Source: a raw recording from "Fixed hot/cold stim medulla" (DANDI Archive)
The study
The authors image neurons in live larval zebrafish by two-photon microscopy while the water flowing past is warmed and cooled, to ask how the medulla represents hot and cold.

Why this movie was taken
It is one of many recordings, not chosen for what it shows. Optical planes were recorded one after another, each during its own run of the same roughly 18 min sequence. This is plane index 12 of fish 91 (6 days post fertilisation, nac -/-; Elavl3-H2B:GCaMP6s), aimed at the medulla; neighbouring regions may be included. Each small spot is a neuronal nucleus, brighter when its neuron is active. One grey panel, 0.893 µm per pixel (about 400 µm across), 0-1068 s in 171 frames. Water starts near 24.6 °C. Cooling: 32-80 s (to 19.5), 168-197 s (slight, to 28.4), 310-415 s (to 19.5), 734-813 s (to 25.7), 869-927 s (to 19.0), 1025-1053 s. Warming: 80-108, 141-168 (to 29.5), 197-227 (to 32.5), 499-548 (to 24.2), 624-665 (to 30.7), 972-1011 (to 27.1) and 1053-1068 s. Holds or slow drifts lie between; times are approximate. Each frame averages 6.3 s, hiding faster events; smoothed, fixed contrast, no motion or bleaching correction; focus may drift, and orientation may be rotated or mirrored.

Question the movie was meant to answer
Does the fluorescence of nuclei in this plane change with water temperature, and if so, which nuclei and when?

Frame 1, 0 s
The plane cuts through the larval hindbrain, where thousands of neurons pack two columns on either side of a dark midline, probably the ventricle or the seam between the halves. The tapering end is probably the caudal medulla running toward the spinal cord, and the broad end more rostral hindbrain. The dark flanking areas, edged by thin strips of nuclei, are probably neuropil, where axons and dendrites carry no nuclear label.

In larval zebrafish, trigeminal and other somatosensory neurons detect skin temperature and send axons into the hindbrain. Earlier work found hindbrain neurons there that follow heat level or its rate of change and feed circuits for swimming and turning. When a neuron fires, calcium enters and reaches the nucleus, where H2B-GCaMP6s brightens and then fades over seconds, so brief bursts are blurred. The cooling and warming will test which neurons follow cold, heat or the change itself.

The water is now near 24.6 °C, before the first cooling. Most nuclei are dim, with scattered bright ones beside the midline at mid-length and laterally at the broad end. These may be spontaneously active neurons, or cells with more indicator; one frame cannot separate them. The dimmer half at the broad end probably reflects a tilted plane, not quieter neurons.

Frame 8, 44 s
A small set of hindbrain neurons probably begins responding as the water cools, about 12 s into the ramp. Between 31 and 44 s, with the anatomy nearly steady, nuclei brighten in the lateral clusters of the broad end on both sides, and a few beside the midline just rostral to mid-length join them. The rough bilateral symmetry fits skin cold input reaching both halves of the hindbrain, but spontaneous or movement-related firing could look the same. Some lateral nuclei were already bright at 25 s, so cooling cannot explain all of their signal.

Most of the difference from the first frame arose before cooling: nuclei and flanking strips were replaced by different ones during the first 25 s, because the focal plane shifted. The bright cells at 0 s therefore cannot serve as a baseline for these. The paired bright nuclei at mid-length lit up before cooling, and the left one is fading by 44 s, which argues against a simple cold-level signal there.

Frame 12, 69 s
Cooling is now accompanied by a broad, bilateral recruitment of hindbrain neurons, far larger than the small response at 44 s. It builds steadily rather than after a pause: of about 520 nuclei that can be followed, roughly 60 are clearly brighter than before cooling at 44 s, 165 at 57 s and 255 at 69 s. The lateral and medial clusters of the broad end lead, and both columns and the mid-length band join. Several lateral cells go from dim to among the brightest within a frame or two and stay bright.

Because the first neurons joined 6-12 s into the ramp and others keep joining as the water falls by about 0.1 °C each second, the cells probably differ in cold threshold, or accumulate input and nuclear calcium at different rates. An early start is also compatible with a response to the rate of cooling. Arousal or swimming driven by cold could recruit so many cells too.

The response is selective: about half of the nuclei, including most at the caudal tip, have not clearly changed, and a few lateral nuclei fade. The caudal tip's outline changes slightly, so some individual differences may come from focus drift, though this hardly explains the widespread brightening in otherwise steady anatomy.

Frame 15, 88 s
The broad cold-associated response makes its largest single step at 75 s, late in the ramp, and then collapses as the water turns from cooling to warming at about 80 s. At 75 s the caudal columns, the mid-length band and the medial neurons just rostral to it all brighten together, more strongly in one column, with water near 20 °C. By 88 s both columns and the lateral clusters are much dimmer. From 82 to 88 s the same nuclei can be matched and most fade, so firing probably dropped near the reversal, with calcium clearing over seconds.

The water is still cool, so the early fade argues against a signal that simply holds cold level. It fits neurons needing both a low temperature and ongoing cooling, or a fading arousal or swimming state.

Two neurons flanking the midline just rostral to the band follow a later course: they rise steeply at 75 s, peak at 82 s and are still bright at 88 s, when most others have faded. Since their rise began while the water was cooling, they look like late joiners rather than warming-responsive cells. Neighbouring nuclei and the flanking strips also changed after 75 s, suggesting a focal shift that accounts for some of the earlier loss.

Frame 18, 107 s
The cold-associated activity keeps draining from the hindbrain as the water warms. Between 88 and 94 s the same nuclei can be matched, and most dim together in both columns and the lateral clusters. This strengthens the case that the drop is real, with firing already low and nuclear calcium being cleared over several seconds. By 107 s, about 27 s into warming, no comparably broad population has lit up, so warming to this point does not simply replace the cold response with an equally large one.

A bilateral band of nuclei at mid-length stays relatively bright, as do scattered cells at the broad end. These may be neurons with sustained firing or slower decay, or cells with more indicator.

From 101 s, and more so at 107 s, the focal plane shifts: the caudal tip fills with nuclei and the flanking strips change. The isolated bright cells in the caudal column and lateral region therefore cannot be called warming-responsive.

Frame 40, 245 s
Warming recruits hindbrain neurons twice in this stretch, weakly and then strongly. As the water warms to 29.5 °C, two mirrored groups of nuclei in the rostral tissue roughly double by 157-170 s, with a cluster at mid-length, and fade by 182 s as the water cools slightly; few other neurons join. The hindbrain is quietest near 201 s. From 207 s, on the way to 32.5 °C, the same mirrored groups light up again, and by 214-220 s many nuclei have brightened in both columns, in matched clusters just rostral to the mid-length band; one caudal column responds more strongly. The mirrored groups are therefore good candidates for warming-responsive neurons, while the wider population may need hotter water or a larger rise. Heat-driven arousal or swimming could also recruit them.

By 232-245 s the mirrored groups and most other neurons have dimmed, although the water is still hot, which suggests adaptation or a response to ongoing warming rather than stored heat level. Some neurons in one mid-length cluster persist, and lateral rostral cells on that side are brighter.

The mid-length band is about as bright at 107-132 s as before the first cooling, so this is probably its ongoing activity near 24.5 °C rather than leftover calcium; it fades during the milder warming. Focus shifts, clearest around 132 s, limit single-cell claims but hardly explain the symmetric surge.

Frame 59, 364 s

* Work required
Nothing in the entries may change. Retype them all.

* Exercise answer
Source: a raw recording from "Fixed hot/cold stim medulla" (DANDI Archive)
The study
The authors image neurons in live larval zebrafish by two-photon microscopy while the water flowing past is warmed and cooled, to ask how the medulla represents hot and cold.

Why this movie was taken
It is one of many recordings, not chosen for what it shows. Optical planes were recorded one after another, each during its own run of the same roughly 18 min sequence. This is plane index 12 of fish 91 (6 days post fertilisation, nac -/-; Elavl3-H2B:GCaMP6s), aimed at the medulla; neighbouring regions may be included. Each small spot is a neuronal nucleus, brighter when its neuron is active. One grey panel, 0.893 µm per pixel (about 400 µm across), 0-1068 s in 171 frames. Water starts near 24.6 °C. Cooling: 32-80 s (to 19.5), 168-197 s (slight, to 28.4), 310-415 s (to 19.5), 734-813 s (to 25.7), 869-927 s (to 19.0), 1025-1053 s. Warming: 80-108, 141-168 (to 29.5), 197-227 (to 32.5), 499-548 (to 24.2), 624-665 (to 30.7), 972-1011 (to 27.1) and 1053-1068 s. Holds or slow drifts lie between; times are approximate. Each frame averages 6.3 s, hiding faster events; smoothed, fixed contrast, no motion or bleaching correction; focus may drift, and orientation may be rotated or mirrored.

Question the movie was meant to answer
Does the fluorescence of nuclei in this plane change with water temperature, and if so, which nuclei and when?

Frame 1, 0 s
The plane cuts through the larval hindbrain, where thousands of neurons pack two columns on either side of a dark midline, probably the ventricle or the seam between the halves. The tapering end is probably the caudal medulla running toward the spinal cord, and the broad end more rostral hindbrain. The dark flanking areas, edged by thin strips of nuclei, are probably neuropil, where axons and dendrites carry no nuclear label.

In larval zebrafish, trigeminal and other somatosensory neurons detect skin temperature and send axons into the hindbrain. Earlier work found hindbrain neurons there that follow heat level or its rate of change and feed circuits for swimming and turning. When a neuron fires, calcium enters and reaches the nucleus, where H2B-GCaMP6s brightens and then fades over seconds, so brief bursts are blurred. The cooling and warming will test which neurons follow cold, heat or the change itself.

The water is now near 24.6 °C, before the first cooling. Most nuclei are dim, with scattered bright ones beside the midline at mid-length and laterally at the broad end. These may be spontaneously active neurons, or cells with more indicator; one frame cannot separate them. The dimmer half at the broad end probably reflects a tilted plane, not quieter neurons.

Frame 8, 44 s
A small set of hindbrain neurons probably begins responding as the water cools, about 12 s into the ramp. Between 31 and 44 s, with the anatomy nearly steady, nuclei brighten in the lateral clusters of the broad end on both sides, and a few beside the midline just rostral to mid-length join them. The rough bilateral symmetry fits skin cold input reaching both halves of the hindbrain, but spontaneous or movement-related firing could look the same. Some lateral nuclei were already bright at 25 s, so cooling cannot explain all of their signal.

Most of the difference from the first frame arose before cooling: nuclei and flanking strips were replaced by different ones during the first 25 s, because the focal plane shifted. The bright cells at 0 s therefore cannot serve as a baseline for these. The paired bright nuclei at mid-length lit up before cooling, and the left one is fading by 44 s, which argues against a simple cold-level signal there.

Frame 12, 69 s
Cooling is now accompanied by a broad, bilateral recruitment of hindbrain neurons, far larger than the small response at 44 s. It builds steadily rather than after a pause: of about 520 nuclei that can be followed, roughly 60 are clearly brighter than before cooling at 44 s, 165 at 57 s and 255 at 69 s. The lateral and medial clusters of the broad end lead, and both columns and the mid-length band join. Several lateral cells go from dim to among the brightest within a frame or two and stay bright.

Because the first neurons joined 6-12 s into the ramp and others keep joining as the water falls by about 0.1 °C each second, the cells probably differ in cold threshold, or accumulate input and nuclear calcium at different rates. An early start is also compatible with a response to the rate of cooling. Arousal or swimming driven by cold could recruit so many cells too.

The response is selective: about half of the nuclei, including most at the caudal tip, have not clearly changed, and a few lateral nuclei fade. The caudal tip's outline changes slightly, so some individual differences may come from focus drift, though this hardly explains the widespread brightening in otherwise steady anatomy.

Frame 15, 88 s
The broad cold-associated response makes its largest single step at 75 s, late in the ramp, and then collapses as the water turns from cooling to warming at about 80 s. At 75 s the caudal columns, the mid-length band and the medial neurons just rostral to it all brighten together, more strongly in one column, with water near 20 °C. By 88 s both columns and the lateral clusters are much dimmer. From 82 to 88 s the same nuclei can be matched and most fade, so firing probably dropped near the reversal, with calcium clearing over seconds.

The water is still cool, so the early fade argues against a signal that simply holds cold level. It fits neurons needing both a low temperature and ongoing cooling, or a fading arousal or swimming state.

Two neurons flanking the midline just rostral to the band follow a later course: they rise steeply at 75 s, peak at 82 s and are still bright at 88 s, when most others have faded. Since their rise began while the water was cooling, they look like late joiners rather than warming-responsive cells. Neighbouring nuclei and the flanking strips also changed after 75 s, suggesting a focal shift that accounts for some of the earlier loss.

Frame 18, 107 s
The cold-associated activity keeps draining from the hindbrain as the water warms. Between 88 and 94 s the same nuclei can be matched, and most dim together in both columns and the lateral clusters. This strengthens the case that the drop is real, with firing already low and nuclear calcium being cleared over several seconds. By 107 s, about 27 s into warming, no comparably broad population has lit up, so warming to this point does not simply replace the cold response with an equally large one.

A bilateral band of nuclei at mid-length stays relatively bright, as do scattered cells at the broad end. These may be neurons with sustained firing or slower decay, or cells with more indicator.

From 101 s, and more so at 107 s, the focal plane shifts: the caudal tip fills with nuclei and the flanking strips change. The isolated bright cells in the caudal column and lateral region therefore cannot be called warming-responsive.

Frame 40, 245 s
Warming recruits hindbrain neurons twice in this stretch, weakly and then strongly. As the water warms to 29.5 °C, two mirrored groups of nuclei in the rostral tissue roughly double by 157-170 s, with a cluster at mid-length, and fade by 182 s as the water cools slightly; few other neurons join. The hindbrain is quietest near 201 s. From 207 s, on the way to 32.5 °C, the same mirrored groups light up again, and by 214-220 s many nuclei have brightened in both columns, in matched clusters just rostral to the mid-length band; one caudal column responds more strongly. The mirrored groups are therefore good candidates for warming-responsive neurons, while the wider population may need hotter water or a larger rise. Heat-driven arousal or swimming could also recruit them.

By 232-245 s the mirrored groups and most other neurons have dimmed, although the water is still hot, which suggests adaptation or a response to ongoing warming rather than stored heat level. Some neurons in one mid-length cluster persist, and lateral rostral cells on that side are brighter.

The mid-length band is about as bright at 107-132 s as before the first cooling, so this is probably its ongoing activity near 24.5 °C rather than leftover calcium; it fades during the milder warming. Focus shifts, clearest around 132 s, limit single-cell claims but hardly explain the symmetric surge.

Frame 59, 364 s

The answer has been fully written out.